Located directly next to the subway and the 1972 Olympic village, the BMW complex is an easy day trip from the center of Munich, and get ready to spend a whole day there. When you exit the train the first building you are greeted with is the BMW Welt (German for BMW World), which is the ultimate BMW sales floor as well as a stunning architectural achievement, complete with an 800 KWatt solar plant on its roof. The Welt serves as an automobile delivery center as well as an automotive exhibition and event hall. The exterior is enough to amaze visitors, while the interior is more like a touch museum for adults. The complete BMW line is on display, including Nick Heidfeld’s 2007 F1 car (they won’t let you take it for a test drive though, I asked). The Welt also has numerous exhibits that allow visitors to feel, see, hear and interactively experience BMW technology and design. The building also is complete with two specialty shops for BMW fan wear, collectibles and everything F1 team related (Go Kubica!), as well as two restaurants to nourish hungry shoppers.
More after the jump.
While the Welt is free to enter the more interesting BMW home plant and BMW Museum are located directly across the street, as is the BMW company headquarters. At the Welt you can purchase tickets to be taken on a two and a half hour guided tour of the plant, which is well worth the time. Unfortunately they have a strict rule against photos of the plant (you may be working for Mercedes ). The Munich plant assembles roughly 200,000 3-series cars a year, as well as the engines for all other production vehicles, around 300,000 engines. As a guest you follow the complete assembly process from the panel stamping to the point where finished cars are driven onto the roller test bench where they are thoroughly checked for any problems before customer delivery.

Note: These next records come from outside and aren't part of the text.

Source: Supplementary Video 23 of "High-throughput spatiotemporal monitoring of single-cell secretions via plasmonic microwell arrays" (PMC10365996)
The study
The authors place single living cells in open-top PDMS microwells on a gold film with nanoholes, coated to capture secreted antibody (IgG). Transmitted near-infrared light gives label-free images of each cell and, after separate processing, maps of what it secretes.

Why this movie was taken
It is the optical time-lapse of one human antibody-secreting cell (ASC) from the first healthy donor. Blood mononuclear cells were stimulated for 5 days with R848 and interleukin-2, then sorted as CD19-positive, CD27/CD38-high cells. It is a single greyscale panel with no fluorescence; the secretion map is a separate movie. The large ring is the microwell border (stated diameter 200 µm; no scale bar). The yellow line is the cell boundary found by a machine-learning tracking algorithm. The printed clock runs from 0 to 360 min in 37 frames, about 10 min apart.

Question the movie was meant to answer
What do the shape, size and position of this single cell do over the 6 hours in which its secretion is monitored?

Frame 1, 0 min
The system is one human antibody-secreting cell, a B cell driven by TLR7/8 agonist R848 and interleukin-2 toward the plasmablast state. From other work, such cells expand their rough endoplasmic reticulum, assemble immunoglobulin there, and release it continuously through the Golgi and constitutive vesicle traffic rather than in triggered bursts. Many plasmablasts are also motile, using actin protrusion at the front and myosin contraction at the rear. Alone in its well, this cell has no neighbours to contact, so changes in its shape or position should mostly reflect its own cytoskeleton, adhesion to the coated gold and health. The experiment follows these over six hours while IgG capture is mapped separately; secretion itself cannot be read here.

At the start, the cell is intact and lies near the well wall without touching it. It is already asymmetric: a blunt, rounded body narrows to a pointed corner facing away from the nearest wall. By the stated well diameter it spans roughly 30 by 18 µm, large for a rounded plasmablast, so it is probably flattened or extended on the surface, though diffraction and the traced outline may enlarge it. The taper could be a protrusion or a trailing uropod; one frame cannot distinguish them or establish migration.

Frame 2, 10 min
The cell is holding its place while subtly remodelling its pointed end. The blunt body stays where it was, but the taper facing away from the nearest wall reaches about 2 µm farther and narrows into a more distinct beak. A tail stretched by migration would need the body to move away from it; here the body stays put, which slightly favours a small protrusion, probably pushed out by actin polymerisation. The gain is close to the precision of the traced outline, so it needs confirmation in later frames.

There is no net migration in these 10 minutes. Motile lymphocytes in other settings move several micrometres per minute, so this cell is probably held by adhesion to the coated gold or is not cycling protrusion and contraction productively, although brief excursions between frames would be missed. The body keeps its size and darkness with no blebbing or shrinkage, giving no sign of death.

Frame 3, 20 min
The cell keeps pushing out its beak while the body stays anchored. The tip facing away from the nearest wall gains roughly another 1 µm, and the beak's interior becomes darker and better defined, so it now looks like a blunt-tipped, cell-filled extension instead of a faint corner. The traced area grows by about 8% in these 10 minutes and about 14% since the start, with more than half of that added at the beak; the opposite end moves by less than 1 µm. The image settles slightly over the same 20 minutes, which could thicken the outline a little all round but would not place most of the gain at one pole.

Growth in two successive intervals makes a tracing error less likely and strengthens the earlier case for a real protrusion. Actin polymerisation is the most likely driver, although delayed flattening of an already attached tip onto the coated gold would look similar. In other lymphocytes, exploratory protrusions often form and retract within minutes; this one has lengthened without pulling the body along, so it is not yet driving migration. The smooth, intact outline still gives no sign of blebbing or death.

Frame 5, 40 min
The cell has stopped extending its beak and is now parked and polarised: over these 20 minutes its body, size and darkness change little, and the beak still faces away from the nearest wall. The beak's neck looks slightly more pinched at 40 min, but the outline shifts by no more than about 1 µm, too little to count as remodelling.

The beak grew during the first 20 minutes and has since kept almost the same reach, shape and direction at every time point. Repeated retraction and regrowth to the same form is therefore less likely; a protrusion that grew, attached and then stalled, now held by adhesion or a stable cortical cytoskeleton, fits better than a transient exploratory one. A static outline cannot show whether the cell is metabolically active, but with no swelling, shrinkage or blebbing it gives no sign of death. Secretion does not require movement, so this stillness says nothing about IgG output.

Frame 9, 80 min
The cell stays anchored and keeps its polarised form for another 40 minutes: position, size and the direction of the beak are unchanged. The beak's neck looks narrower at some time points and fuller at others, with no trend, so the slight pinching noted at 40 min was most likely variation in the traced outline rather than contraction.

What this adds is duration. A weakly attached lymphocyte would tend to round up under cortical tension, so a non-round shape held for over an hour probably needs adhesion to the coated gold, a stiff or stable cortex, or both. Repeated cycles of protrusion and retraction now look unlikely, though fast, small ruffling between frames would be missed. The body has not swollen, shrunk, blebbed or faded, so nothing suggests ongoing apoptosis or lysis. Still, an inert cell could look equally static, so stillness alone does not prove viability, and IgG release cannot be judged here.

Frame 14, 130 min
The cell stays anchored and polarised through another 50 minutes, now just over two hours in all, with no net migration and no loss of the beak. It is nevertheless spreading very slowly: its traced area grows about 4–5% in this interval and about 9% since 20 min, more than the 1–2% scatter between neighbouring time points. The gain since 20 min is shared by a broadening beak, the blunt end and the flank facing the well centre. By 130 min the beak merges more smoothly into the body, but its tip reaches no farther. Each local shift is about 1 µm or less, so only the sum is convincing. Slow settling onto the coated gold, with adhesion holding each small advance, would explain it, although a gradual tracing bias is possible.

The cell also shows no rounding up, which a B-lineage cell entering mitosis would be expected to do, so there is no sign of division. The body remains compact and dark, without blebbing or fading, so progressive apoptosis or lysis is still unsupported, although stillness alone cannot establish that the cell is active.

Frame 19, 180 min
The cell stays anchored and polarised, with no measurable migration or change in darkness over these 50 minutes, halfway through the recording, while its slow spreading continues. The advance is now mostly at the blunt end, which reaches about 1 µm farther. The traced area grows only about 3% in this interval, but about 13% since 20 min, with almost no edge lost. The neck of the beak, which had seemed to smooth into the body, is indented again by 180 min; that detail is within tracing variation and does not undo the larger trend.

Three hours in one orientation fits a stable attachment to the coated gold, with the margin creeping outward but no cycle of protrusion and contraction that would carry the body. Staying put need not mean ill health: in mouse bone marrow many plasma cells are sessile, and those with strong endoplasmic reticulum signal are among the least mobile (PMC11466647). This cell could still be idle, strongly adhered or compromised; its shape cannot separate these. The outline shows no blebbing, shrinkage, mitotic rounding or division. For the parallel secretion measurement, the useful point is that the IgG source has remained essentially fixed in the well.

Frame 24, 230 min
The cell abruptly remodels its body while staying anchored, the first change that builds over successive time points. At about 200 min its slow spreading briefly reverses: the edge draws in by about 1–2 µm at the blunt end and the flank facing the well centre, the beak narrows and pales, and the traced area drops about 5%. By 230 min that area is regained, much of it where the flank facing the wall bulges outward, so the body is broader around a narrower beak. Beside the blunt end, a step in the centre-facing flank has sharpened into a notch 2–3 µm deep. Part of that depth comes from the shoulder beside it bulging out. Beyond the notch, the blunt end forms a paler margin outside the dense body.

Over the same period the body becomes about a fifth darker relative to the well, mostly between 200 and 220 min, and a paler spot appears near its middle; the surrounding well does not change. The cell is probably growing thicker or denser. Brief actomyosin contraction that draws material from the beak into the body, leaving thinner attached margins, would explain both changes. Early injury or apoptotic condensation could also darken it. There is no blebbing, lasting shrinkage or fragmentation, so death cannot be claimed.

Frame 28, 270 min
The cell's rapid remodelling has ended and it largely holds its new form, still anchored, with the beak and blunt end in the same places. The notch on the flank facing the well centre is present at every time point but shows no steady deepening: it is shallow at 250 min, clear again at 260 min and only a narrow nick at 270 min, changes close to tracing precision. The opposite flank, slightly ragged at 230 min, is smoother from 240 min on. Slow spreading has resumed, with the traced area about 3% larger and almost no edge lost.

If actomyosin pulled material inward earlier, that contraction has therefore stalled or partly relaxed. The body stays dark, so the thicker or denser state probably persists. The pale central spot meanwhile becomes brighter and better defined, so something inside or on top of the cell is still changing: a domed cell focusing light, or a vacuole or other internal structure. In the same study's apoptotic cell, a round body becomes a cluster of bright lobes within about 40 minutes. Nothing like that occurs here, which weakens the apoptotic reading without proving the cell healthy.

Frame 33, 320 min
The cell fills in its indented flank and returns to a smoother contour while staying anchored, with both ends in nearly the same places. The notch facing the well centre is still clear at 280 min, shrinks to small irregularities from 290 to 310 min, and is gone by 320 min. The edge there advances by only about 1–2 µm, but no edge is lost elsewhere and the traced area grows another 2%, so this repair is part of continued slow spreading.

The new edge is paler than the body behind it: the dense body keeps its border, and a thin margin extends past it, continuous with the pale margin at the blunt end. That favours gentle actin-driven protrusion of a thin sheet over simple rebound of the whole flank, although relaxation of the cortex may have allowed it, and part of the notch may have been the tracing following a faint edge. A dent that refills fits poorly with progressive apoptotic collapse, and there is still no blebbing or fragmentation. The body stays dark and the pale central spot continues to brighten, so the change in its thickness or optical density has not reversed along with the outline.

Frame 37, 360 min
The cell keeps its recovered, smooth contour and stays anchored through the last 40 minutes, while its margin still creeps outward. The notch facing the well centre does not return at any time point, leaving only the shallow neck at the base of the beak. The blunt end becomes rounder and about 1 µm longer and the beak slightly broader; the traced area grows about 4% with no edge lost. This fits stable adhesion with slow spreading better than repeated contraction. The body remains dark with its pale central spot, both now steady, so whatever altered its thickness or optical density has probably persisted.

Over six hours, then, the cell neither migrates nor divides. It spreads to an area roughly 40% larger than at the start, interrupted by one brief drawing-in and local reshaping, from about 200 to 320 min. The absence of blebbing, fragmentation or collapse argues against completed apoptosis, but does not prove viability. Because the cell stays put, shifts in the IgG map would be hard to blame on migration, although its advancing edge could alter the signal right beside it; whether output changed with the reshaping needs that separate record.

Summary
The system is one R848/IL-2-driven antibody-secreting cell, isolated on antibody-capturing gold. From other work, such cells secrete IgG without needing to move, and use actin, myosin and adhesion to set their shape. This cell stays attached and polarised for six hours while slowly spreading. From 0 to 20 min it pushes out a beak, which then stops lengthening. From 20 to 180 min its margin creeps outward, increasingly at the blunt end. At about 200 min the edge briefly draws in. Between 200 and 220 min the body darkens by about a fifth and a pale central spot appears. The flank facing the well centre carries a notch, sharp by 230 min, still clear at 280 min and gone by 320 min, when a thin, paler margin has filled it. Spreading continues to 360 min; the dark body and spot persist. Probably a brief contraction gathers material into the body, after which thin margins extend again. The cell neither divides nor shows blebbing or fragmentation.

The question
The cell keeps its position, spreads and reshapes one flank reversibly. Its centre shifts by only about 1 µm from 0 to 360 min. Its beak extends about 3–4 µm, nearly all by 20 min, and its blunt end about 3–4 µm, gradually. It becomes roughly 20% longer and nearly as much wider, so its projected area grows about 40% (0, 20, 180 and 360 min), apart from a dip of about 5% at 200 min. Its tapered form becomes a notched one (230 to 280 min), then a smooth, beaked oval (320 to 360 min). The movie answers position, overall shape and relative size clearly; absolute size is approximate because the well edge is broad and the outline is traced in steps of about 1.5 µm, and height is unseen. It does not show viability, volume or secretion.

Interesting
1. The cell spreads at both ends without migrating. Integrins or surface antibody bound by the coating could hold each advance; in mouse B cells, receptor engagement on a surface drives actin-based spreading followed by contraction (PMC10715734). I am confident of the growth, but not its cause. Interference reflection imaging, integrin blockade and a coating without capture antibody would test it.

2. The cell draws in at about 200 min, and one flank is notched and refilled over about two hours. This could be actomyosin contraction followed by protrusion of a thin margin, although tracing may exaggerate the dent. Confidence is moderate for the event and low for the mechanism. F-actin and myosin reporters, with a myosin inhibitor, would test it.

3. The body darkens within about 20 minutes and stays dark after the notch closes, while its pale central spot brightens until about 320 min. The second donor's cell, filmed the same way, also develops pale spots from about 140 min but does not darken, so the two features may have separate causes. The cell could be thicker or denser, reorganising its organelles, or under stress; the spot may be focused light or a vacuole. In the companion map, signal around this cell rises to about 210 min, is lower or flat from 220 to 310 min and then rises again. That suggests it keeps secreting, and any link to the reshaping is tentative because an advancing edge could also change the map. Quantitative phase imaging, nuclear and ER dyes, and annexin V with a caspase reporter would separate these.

Directly next to the plant is the exceptional BMW museum. Once again it is another magnificent architectural design (I was traveling with a non auto-enthusiast so I was forced to notice the design of the building). As far as the cars go, they have a wonderful collection documenting BMW’s illustrious history. The museum is divided into seven exhibition houses: Design, Company, Motorcycles, Technology, Motor sports, Brand and the Series. Displayed is everything from concept cars (including the amazing Gina light, better known as the car made of fabric) to race cars (including my personal favorite, the 1975 3.0 CSL, beautiful flares) to a collection of motorcycles.